There were 27 students being quarantined here on Sept. 22 when the new Florida Department of Health rules regarding quarantining went into effect.

“We called those 27 students, saying, ‘Hey parents, if you’re good and they’re not showing symptoms, feel free to send them back to school,’” Moore said.

Under the new rules, a parent will be notified if their child came in close contact with a COVID-19 patient and offered the option of sending their child to school, or keeping them home, Moore said.

“It is a choice being given to parents,” Moore said.

In the past, state Health Department officials in Indian River County decided which students and staff members needed to quarantine for exposure to a COVID-19 patient.
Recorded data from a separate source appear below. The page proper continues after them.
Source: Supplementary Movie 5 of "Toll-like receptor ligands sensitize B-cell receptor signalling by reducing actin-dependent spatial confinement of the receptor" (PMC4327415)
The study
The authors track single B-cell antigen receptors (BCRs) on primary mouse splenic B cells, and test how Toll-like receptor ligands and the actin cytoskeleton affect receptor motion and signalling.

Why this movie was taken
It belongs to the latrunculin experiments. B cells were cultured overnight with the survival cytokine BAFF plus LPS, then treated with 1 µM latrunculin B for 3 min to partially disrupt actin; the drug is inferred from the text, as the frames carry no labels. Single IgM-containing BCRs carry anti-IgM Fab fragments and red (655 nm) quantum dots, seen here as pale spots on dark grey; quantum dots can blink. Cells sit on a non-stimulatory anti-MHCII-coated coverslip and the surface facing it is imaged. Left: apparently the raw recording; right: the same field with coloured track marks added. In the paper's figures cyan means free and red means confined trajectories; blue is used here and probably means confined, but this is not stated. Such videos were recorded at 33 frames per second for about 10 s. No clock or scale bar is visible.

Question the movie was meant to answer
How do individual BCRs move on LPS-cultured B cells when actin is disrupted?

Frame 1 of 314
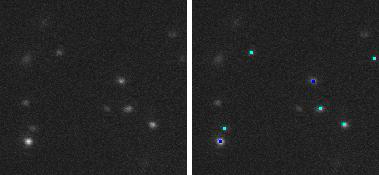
These B cells carry thousands of IgM antigen receptors in the plasma membrane, each a membrane immunoglobulin paired with the signalling chains Igα and Igβ. Just beneath lies the cortical actin network, which in other work on B cells acts with its membrane-linked proteins as a set of fences: receptors diffuse quickly inside a compartment but cross its borders less often. That restraint is thought to limit encounters between BCRs, their co-receptors and kinases, and so to set how readily a cell signals. LPS acts through TLR4, and the study asks whether such signals change this restraint; here latrunculin B, which sequesters actin monomers, should have partly dismantled the network in BAFF- and LPS-cultured cells.

At this moment only a sparse sample of receptors is visible, about a dozen quantum-dot spots well separated over unlabelled membrane, so individual BCRs can be followed. Five tracked receptors bear the mark for free motion and two a mark that probably means confined, suggesting that both behaviours persist with the drug. Those classes presumably come from whole trajectories, since one frame shows no movement. Faint, diffuse spots may be receptors on membrane curving out of focus, and a brighter one may be several dots together; neither is evidence of clustering.

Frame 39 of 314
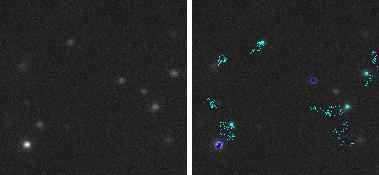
Over roughly 1.2 s, the free-marked IgM receptors wander by Brownian-like diffusion. The one right of centre doubles back and then drifts several spot widths, as expected if the latrunculin-weakened cortex offers few closed fences. Without an untreated cell here, that cause remains an inference. The uppermost free receptor travels early, then lingers, which could be a brief corral or chance.

The central confined receptor hardly moves while its neighbours roam, so whole-cell drift cannot explain their motion. It is probably held by residual actin or another membrane complex, though a dot stuck to the glass would look similar. The lower-left confined receptor shifts about a spot width early, then stays local, which argues against it being simply stuck.

A free receptor comes close beside that one, then moves away, so this encounter produced no lasting pairing. Several tracks stop as their dots fade, probably through blinking or leaving focus rather than receptor loss.

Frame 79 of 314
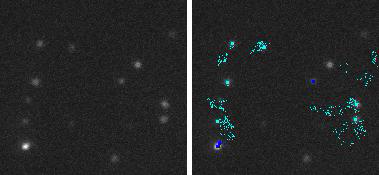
Free IgM receptors now move unevenly, alternating between exploring and lingering. Over about 1.2 s, the right-of-centre receptor that had drifted so far stays within a patch only a few spot widths across. This tempers my earlier reading that it met few closed fences: remaining cortical actin or a transient partner may be slowing it, although a random walk can double back like this by chance. Another free receptor below it wanders locally while drifting toward it, but the two stay separate.

On the left, two free receptors come within about a spot width of each other, then part. That fits a chance encounter without stable binding, as expected when monovalent Fab labels receptors without crosslinking them.

The central confined receptor nearly vanishes, then reappears in place, which suggests one blinking quantum dot on an immobile receptor, though attachment to the glass remains possible. The lower-left confined receptor jiggles by about a spot width, so tethering or a small corral persists despite the drug.

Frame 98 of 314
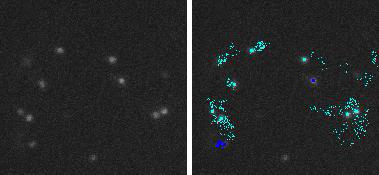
In just over half a second, free IgM receptors right of centre meet and part repeatedly. Two merge into one brighter spot, then separate by several spot widths within about 0.1 s. A third receptor then enters from the edge of the field and overlaps one of them, and the single spot left there comes side by side with the remaining receptor. Overlap at this resolution does not prove contact, and after the three-way encounter it is uncertain which receptor returned, but nothing here suggests durable binding. Repeated encounters are expected of diffusing receptors; a shared compartment of remaining cortex could make them more frequent, though that is a guess.

Another free receptor passes above the central confined one, fading and then reappearing farther along. The confined receptor brightens in place, so whatever holds it acts locally and does not stop nearby traffic.

The lower-left confined receptor dims sharply, and two faint spots briefly appear there. Its earlier brightness may therefore reflect more than one quantum dot, so its apparent jiggling could partly come from blinking or mistaken linking rather than motion inside a corral.

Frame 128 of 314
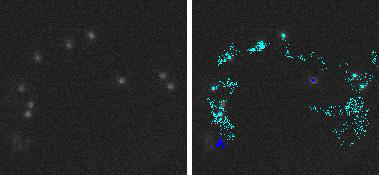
Free IgM receptors switch from lingering to travelling over these 0.9 s. On the left, one stays within a small patch for about half the interval, then leaves it in roughly 0.15 s and keeps moving away. That would fit a hop through a gap in weakened cortical actin, although ordinary Brownian motion also produces such runs. The receptor above the central confined one travels, pauses for about 0.3 s, then moves off on a new heading, and the one beyond it returns to a patch it explored earlier.

The right-hand pair separates: one receptor moves toward a different reappearing receptor while the other's dot disappears. The lower of the left-hand groups behaves differently: two free receptors sit about a spot width apart for about 0.4 s, both scarcely moving, then overlap and part twice. That is longer company than a passing collision, so a shared pocket of membrane or a brief association is possible, but one finally moves off, which argues against durable binding.

The central confined receptor dims and recovers in place. The lower-left one flickers repeatedly at nearly the same position. A faint out-of-focus glow about a spot width away persists even while its sharp dot is lit, so when only the glow remains at the end the dot has probably gone dark, and the glow is probably another receptor.

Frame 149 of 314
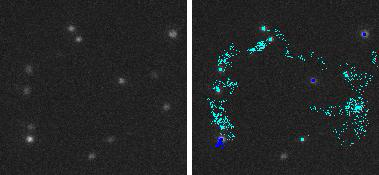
Free IgM receptors keep exploring new membrane over these 0.6 s, so long lingering does not mean permanent confinement. The free receptor nearest the top one leaves the compact patch it had long occupied, passes within about a spot width of the top receptor, and separates from it. At right, the two side-by-side receptors part: within about 0.2 s one returns to the densely explored area below and lingers there. The return could reflect a corral of residual actin or just a random walk.

The lower-left confined receptor shines again, sharp and bright, at the edge of its patch and hardly moves, as expected if its dot had only gone dark. A confined-marked receptor lights up at upper right and stays put for about 0.3 s. A faint dot flickered at this same place during the first 2.5 s, so the receptor was probably there all along, dark or out of focus. Its stillness suggests that restraint persists despite latrunculin, though adhesion to the glass would look the same.

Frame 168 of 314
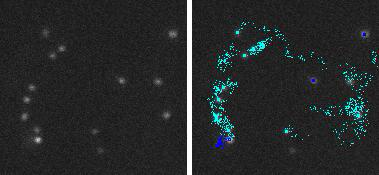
Free IgM receptors keep mixing local wandering with longer runs over these 0.6 s. The top receptor travels about three spot widths over fresh membrane, so nothing corrals it on this timescale. Two receptors now occupy the compact patch it passed, after a second dot appears there and moves out of its far end. Dense marks in that patch may therefore combine several receptors, which weakens my reading of it as one lingering molecule.

On the left, two free receptors overlap twice within about 0.3 s and then separate, again without lasting association. Lower down, a free receptor swings so close to the confined-marked one that their spots overlap, then sits about a spot width from it to the end of the interval. The confined-marked receptor meanwhile shifts about a spot width, beyond its earlier patch. This argues against glass adhesion and suggests a slowly moving or leaky tether, unless the tracker exchanged identities during the encounter.

The central and upper-right confined receptors vary in brightness but stay put, so restraint, or adhesion to the glass, persists beside mobile neighbours.

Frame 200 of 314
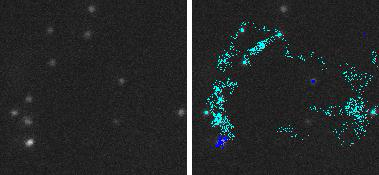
Several free IgM receptors leave the areas they had lingered in and spread over new membrane within about a second, so with the drug present many zones hold receptors only briefly. Of the two receptors from the compact upper patch, one stays near its lower end, while the other starts slowly, then travels about two spot widths the opposite way in the last third of a second. At right, a receptor probably moves from the dense area to fresh membrane beyond it, and on the left another appears outside the crowded tracks. A receptor carrying no track mark moves about four spot widths from the lower part of the field toward the sparsely marked centre, although it passes close to another and could be confused with it. Marks therefore miss some traffic. Gaps in weakened cortex could permit these moves, but so could plain diffusion.

The lower-left confined receptor stays at the edge of its patch, then returns inside it. I called its tether leaky; a corral about two spot widths across, or an elastic link, now fits better. A neighbouring dot vanishes during the return, so swapped identities remain possible.

The central confined receptor blinks and recovers in place. The upper-right one fades without moving, which says nothing about release.

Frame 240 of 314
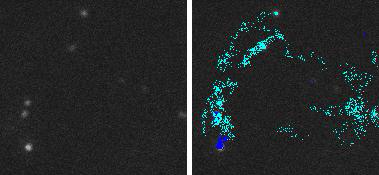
Free IgM receptors split into travellers and stay-at-homes over these 1.2 s. The uppermost lingers, then runs about four spot widths onto fresh membrane, mostly in the middle 0.6 s. The two in the elongated upper patch, which I had going opposite ways, turn back toward each other; only one faint dot remains between them at the end. Their repeated use of one strip hints at a corridor left by residual actin, but chance could do this.

At far left, a free receptor doubles back, then moves about two spot widths along the outside of the crowded tracks before its dot vanishes. Inside those tracks, two free-marked receptors each keep to a patch about one spot width across throughout, no wider than the lower-left confined receptor's range. A confined mark briefly appears over one of them. The marks may therefore understate restraint here.

The lower-left confined receptor crosses its patch down, up and down again, staying bright; a dim dot comes within little more than a spot width only in the last 0.2 s. That strengthens the corral or elastic-link reading and makes swapped identities unlikely here. The central receptor still blinks in place.

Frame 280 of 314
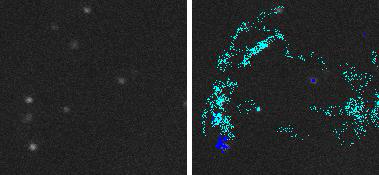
Restraint and mobility still coexist, but the restraint looks local. I suggested a corridor for the elongated upper strip; one of its two receptors now leaves sideways in about 0.4 s, joins the path the uppermost receptor had taken, and continues along it. Any corridor is therefore leaky at best, as gaps in latrunculin-weakened cortex or plain diffusion would allow. The other receptor runs down and back within the strip.

A free receptor that has just become visible inside the left-hand tracks steps toward them, doubles back and travels about three spot widths over fresh membrane. This area is therefore accessible, and its emptiness probably reflected sparse labelling. One of the stay-at-home free-marked receptors makes a single excursion of about a spot width and comes back, as in a loose corral.

The lower-left confined receptor shifts sideways by over a spot width in about 0.2 s, to about the same side limit as before, so the corral or tether estimate of about two spot widths still holds. For about 0.3 s its sharp dot gives way to a dimmer, blurrier spot just below, perhaps an out-of-focus neighbour showing while the dot is dark, and then returns. The upper-right receptor shines again for most of the interval at its old position, so its earlier fade was not release. Adhesion to glass remains possible.

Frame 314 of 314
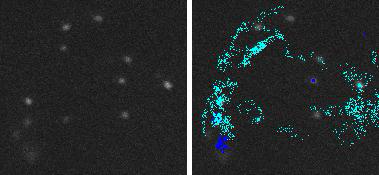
Many visible IgM receptors remain mobile through this last second, while restrained ones stay local. At right, a receptor lingers for about 0.4 s beside the dense area, then probably crosses about two spot widths to the upper patch in roughly 0.25 s. Other dots there make its identity uncertain, but the patches seem connected rather than sealed. The uppermost receptor moves onto fresh membrane, whereas one in the elongated strip only shuttles within it, so lingering and exploration still coexist.

The central confined receptor dims at least three times and recovers in the same place as another passes nearby, leaving firm tethering and glass adhesion unresolved. The lower-left receptor's sharp spot gives way to a diffuse glow just outside its patch. The glow matches the position of the blurred spot seen while that dot was briefly dark earlier, so a dark dot beside an out-of-focus neighbour is the likelier reading, and it does not show escape.

Overall, this movie shows much free motion with local restraint after latrunculin, and some of the restraint is in free-marked receptors: two on the left held to patches one to two spot widths across for over 3.5 s, less ground than a random walk with their step size would cover. Attributing the freedom to actin loss requires untreated cells.

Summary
IgM BCRs diffuse in the B-cell plasma membrane, while the cortical actin beneath it, in other work, contains them like a set of fences (PMC4741298). Latrunculin B sequesters actin monomers and should weaken those fences. Over about 9.5 s, most tracked receptors stayed mobile, alternating between lingering and travelling. One right-hand receptor wandered widely by 1.2 s, then lingered until about 2.4 s. Right-hand receptors, three in all, overlapped and parted between 2.4 and 2.9 s. On the left, two sat side by side for about 0.4 s from 3.0 s before parting. No encounter lasted, as expected for monovalently labelled receptors. Receptors left long-occupied patches around 3.9–4.5 s and 5.1–6.0 s, and the uppermost crossed fresh membrane by 7.2 s. Restraint persisted locally: the central receptor stayed in place throughout, the lower-left one moved within a small patch, shifting at about 5 s and crossing it repeatedly by 7.2 s, and two free-marked receptors on the left were just as local for over 3.5 s. The lower-left one's sharp spot was gone by the end, but blinking or focus loss could explain that. Fading dots do not show receptor loss.

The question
Partly answered. With actin presumably disrupted, most tracked BCRs explore the membrane, pausing and running, while a few remain restrained. Frames 98, 149 and 240 show tracks spreading over new membrane, while the central receptor holds its position from frame 1 to frame 314. The movie alone cannot show that latrunculin increased mobility, because it has no untreated cell. The study's companion movies help: over 0.24 s the typical (median) track moves about 1.3 times the half-maximum width of a spot here, about 0.6 in the LPS-cultured cell shown without this drug, and about 0.13 in the cell cultured in BAFF alone. That order is what weakened actin confinement would predict, but it compares single fields and assumes that spot size sets the scale. The confined mark's meaning is inferred; its dominance in the BAFF movie, described as mostly confined, supports it. Blinking, merging spots and possible adhesion to the glass blur individual classifications.

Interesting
First, two kinds of restraint may coexist: the central receptor is nearly fixed, while the lower-left one and two free-marked receptors on the left roam patches one to two spot widths across, less than random walks with their step sizes would cover. This could mean firm anchoring versus corrals or elastic tethers. I am moderately sure that the motions differ, but unsure why. Dual-colour tracking with labelled F-actin, plus dots on bare glass as a control, would test this.

Second, receptors repeatedly used an elongated upper strip (frames 149–314), although one left sideways by about 8.5 s. Residual actin or a membrane fold could make a leaky corridor; chance is possible, so confidence is low. Simulated random walks and simultaneous actin and membrane imaging would help.

Third, free tracks lie mostly in an arc around a sparsely marked centre, but that gap is partly one of tracking: an unmarked dot moved from the lower field well into it around 5–7 s, and a marked one entered late. The centre is therefore accessible, and sparse labelling, incomplete tracking or cell geometry could explain the arc. Confidence is moderate for access and low for the cause; a membrane dye, interference reflection imaging and denser labelling would distinguish these.

A total of 1,345 students have been quarantined for exposure to someone diagnosed with the virus since the school year started Aug. 10, school district records show.

The DeSantis administration had already given each parent the right to determine whether their child wears a facial covering to school, eliminating the district’s ability to require a doctor’s note for students to opt out.

Now a parent’s note will be enough to exempt a student from the facemask mandate that goes into effect when 4 percent or more of the school’s pupils are diagnosed with COVID-19.

All 22 public schools were at 4 percent or less on Sept. 24, Moore said.

Previously, a doctor’s note had been required to opt out of the mandatory facemask requirement the district established for schools where 5 percent or more of the population had been diagnosed with COVID-19.

The easing of the facemask and quarantining rules came as cases of COVID-19 dropped in the public schools, district records show.

The school district’s COVID-19 Dashboard reported 49 students were diagnosed with the virus during the week of Sept. 20 through Sept. 26, a decline of about 57 percent compared to the previous week and 70 percent compared to Sept. 6 through Sept. 12.

There were also eight staff members out sick with COVID-19 last week, a decline of 11 percent compared to the previous week and 49 percent compared to Sept. 6 through Sept. 12.

Moore said he believes the district is faring well a month after weathering a COVID-19 outbreak that caused the temporary closing of Beachland and Treasure Coast elementary schools.

“You look across our community as it relates to COVID, we are on a downward trend,” Moore said.

The face mask controversy should be put to rest by the new state rules, Moore said.

Dozens of parents attended School Board meetings during the last two years to complain about the district’s mandatory facemask policy and four filed an unsuccessful lawsuit challenging it.

“We think the masks are in a really good place,” Moore said. “We’re looking forward to really just having, hopefully, God willing, minimal disruption, or conversation, or energy around our face covering requirements.”